■ **Work instructions**
Write out the entries below exactly. End with the line that contains "Why this movie was taken".

■ **Provided records**

★ ★ ★ ★ ★ ★ ★

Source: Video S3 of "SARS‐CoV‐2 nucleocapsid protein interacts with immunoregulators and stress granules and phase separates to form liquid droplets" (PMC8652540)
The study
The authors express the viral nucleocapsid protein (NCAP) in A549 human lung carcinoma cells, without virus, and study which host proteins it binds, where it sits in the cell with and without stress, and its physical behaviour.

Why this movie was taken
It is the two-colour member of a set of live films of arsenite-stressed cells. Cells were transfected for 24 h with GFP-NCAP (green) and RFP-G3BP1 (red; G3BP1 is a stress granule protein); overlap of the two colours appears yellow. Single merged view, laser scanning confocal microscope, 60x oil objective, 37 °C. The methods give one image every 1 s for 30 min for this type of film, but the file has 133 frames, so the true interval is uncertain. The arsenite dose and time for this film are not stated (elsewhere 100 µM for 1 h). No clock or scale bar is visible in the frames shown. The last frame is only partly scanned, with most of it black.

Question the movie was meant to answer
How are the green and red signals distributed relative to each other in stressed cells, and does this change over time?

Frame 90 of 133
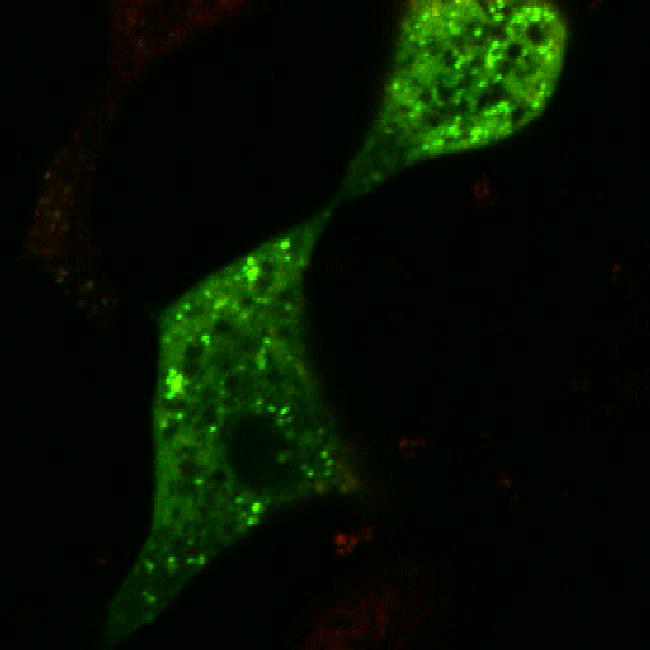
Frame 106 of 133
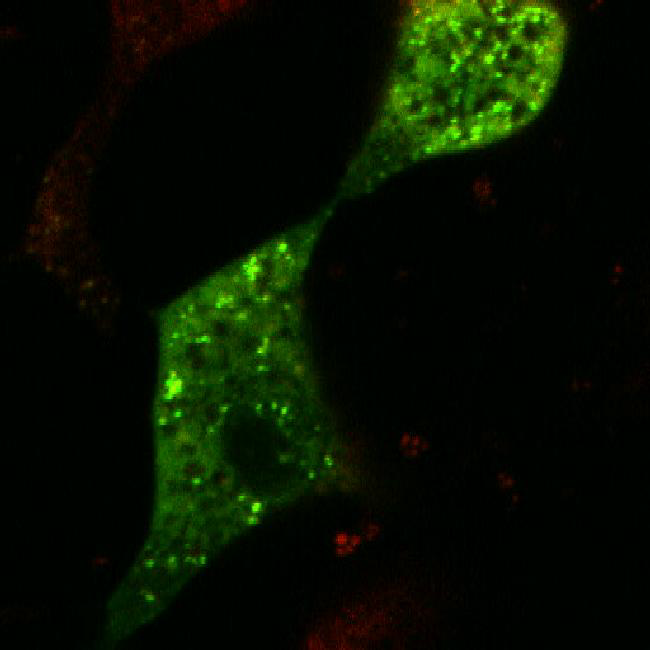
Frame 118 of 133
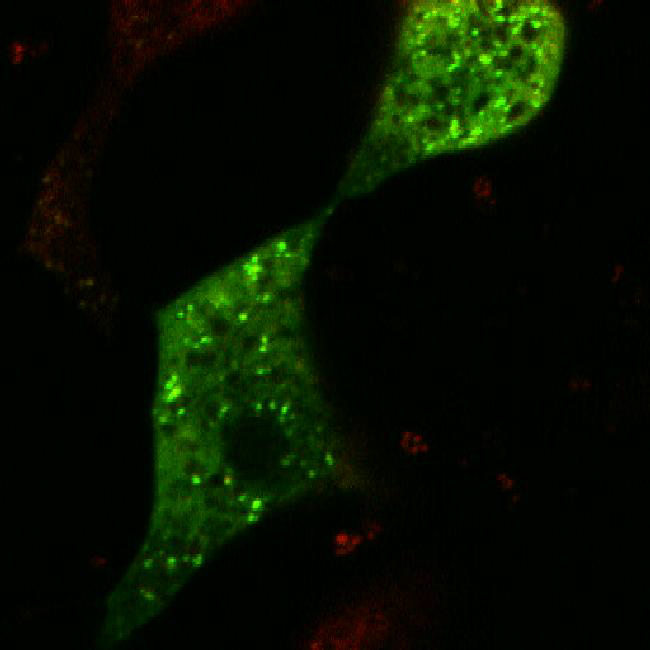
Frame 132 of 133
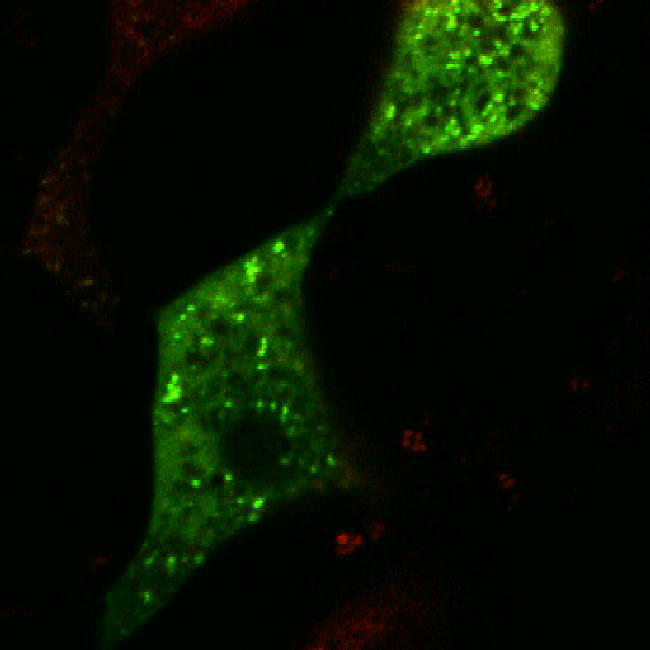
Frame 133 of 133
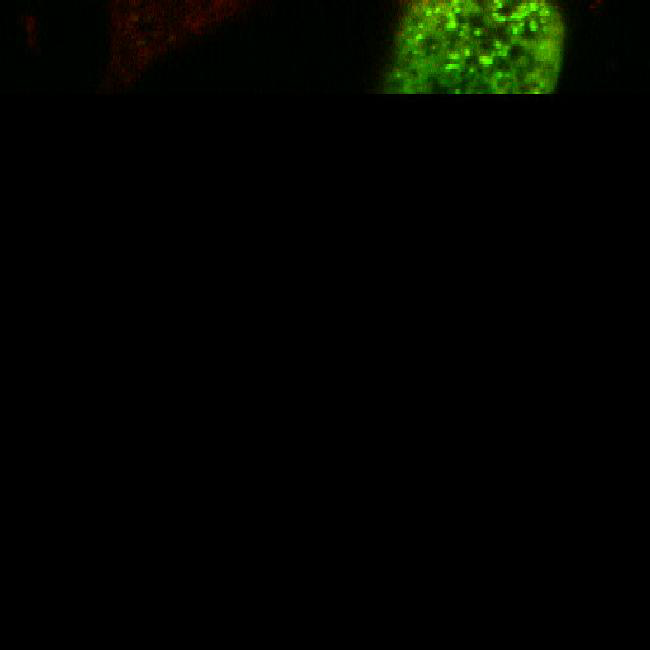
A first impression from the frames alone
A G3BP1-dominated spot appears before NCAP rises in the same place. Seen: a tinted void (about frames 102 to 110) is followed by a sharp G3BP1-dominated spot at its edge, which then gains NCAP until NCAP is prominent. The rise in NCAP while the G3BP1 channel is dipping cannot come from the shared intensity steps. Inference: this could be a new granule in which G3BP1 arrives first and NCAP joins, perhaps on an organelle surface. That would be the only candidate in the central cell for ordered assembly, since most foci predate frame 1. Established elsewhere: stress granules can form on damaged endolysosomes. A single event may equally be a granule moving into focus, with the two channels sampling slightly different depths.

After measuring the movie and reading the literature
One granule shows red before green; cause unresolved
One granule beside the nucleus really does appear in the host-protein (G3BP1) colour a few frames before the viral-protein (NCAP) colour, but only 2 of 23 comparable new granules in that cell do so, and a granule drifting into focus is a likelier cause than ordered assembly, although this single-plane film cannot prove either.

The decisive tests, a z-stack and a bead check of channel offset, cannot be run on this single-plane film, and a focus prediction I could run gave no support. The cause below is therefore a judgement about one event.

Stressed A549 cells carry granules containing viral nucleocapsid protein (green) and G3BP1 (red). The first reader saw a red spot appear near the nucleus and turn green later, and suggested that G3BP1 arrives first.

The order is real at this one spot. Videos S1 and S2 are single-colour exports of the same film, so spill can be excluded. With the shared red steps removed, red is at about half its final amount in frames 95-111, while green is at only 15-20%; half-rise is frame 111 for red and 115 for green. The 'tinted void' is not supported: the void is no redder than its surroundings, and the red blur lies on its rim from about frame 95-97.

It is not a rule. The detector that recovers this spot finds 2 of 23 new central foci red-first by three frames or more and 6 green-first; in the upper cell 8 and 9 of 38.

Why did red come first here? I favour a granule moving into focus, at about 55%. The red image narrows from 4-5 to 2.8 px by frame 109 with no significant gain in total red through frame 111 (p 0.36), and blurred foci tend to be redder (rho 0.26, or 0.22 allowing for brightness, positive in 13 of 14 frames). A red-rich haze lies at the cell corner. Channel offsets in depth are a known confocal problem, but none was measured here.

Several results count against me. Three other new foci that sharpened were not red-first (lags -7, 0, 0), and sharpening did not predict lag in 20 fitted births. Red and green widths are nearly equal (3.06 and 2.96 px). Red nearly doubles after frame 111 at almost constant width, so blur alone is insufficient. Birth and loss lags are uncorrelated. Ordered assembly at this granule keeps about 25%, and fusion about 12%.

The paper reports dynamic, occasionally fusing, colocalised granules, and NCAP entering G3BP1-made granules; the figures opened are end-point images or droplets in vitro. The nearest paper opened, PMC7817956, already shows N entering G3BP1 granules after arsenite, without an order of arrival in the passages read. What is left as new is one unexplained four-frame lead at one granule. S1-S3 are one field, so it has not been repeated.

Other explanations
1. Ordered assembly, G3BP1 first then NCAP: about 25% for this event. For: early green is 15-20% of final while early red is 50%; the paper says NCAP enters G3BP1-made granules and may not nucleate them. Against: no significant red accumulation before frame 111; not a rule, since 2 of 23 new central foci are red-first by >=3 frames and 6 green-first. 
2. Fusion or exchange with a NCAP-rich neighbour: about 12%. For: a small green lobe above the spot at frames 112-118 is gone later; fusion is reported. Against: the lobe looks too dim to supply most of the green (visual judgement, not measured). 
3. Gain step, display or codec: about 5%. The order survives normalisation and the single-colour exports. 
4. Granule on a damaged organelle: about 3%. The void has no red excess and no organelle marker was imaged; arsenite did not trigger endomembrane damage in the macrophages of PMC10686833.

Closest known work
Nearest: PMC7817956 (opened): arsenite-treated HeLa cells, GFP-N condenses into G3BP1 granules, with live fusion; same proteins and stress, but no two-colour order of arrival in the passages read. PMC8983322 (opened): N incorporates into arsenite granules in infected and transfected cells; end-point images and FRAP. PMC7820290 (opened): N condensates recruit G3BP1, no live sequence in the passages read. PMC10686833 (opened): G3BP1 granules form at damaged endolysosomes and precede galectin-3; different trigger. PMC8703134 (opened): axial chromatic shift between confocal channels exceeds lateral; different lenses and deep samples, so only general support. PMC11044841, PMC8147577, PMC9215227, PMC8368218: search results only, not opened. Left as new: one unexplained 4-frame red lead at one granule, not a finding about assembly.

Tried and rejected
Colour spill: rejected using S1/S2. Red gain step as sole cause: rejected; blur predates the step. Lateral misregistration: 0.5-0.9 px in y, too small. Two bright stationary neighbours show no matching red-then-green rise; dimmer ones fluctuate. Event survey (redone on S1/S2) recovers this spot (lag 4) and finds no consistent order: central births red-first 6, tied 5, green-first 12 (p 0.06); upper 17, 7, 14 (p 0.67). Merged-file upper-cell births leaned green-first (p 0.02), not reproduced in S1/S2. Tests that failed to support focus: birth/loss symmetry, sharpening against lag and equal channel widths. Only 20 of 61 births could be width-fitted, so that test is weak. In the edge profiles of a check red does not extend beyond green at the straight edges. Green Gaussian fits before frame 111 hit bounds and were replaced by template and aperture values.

★ ★ ★ ★ ★ ★ ★

■ **Answer to this problem**
Source: Video S3 of "SARS‐CoV‐2 nucleocapsid protein interacts with immunoregulators and stress granules and phase separates to form liquid droplets" (PMC8652540)
The study
The authors express the viral nucleocapsid protein (NCAP) in A549 human lung carcinoma cells, without virus, and study which host proteins it binds, where it sits in the cell with and without stress, and its physical behaviour.

Why this movie was taken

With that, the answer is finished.